Supplied material section start

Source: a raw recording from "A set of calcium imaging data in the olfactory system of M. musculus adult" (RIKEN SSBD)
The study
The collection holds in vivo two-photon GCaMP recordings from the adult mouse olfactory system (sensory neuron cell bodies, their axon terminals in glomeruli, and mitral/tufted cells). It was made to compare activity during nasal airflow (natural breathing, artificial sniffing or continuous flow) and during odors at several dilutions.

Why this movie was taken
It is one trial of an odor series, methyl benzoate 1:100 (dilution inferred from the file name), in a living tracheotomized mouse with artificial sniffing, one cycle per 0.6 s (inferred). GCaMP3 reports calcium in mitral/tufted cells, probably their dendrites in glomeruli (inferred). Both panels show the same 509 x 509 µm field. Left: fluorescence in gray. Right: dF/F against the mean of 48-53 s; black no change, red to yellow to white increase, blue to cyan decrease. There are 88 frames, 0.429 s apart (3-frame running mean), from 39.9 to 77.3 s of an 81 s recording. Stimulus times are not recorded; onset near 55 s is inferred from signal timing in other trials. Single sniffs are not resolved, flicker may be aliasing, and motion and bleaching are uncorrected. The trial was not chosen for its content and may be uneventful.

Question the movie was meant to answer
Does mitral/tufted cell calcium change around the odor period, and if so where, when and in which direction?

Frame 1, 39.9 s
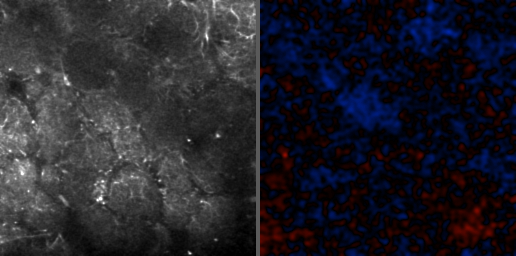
The mitral and tufted cells of this olfactory bulb are in their pre-odor state, showing only weak, patchy calcium differences. The GCaMP3 signal outlines rounded territories of fine, textured neuropil roughly 100 µm across, probably glomeruli filled by these cells' apical dendritic tufts, with brighter strands that look like individual dendrites. From other work, each glomerulus gathers axons of sensory neurons expressing one receptor type; their glutamate excites the tufts, while periglomerular and other interneurons restrain them. An odor can therefore raise calcium in some glomeruli and lower it in others. Airflow alone can also drive sensory neurons, many of which are mechanosensitive, so artificial sniffing probably sustains some background activity here.

The trial asks which glomeruli methyl benzoate excites or suppresses on top of that rhythm. Now, one glomerulus-sized domain in the middle of the field sits about 9% below its 48-53 s reference, a fainter one elsewhere is also low, and a few peripheral patches sit slightly above. Their coherent extent, against fine-grained noise, suggests that tufts within a glomerulus vary together, but a single moment cannot separate ongoing activity from drift, bleaching or movement. Because the reference lies later, "below" means only less calcium than then, not inhibition.

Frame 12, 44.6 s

Supplied material section end

Aim of the exercise | Retype, exactly and with no pictures, everything above from the line with "Does mitral/tufted cell" down to the line with "The mitral and", both included.

Solution for this task |
Does mitral/tufted cell calcium change around the odor period, and if so where, when and in which direction?

Frame 1, 39.9 s
The mitral and tufted cells of this olfactory bulb are in their pre-odor state, showing only weak, patchy calcium differences. The GCaMP3 signal outlines rounded territories of fine, textured neuropil roughly 100 µm across, probably glomeruli filled by these cells' apical dendritic tufts, with brighter strands that look like individual dendrites. From other work, each glomerulus gathers axons of sensory neurons expressing one receptor type; their glutamate excites the tufts, while periglomerular and other interneurons restrain them. An odor can therefore raise calcium in some glomeruli and lower it in others. Airflow alone can also drive sensory neurons, many of which are mechanosensitive, so artificial sniffing probably sustains some background activity here.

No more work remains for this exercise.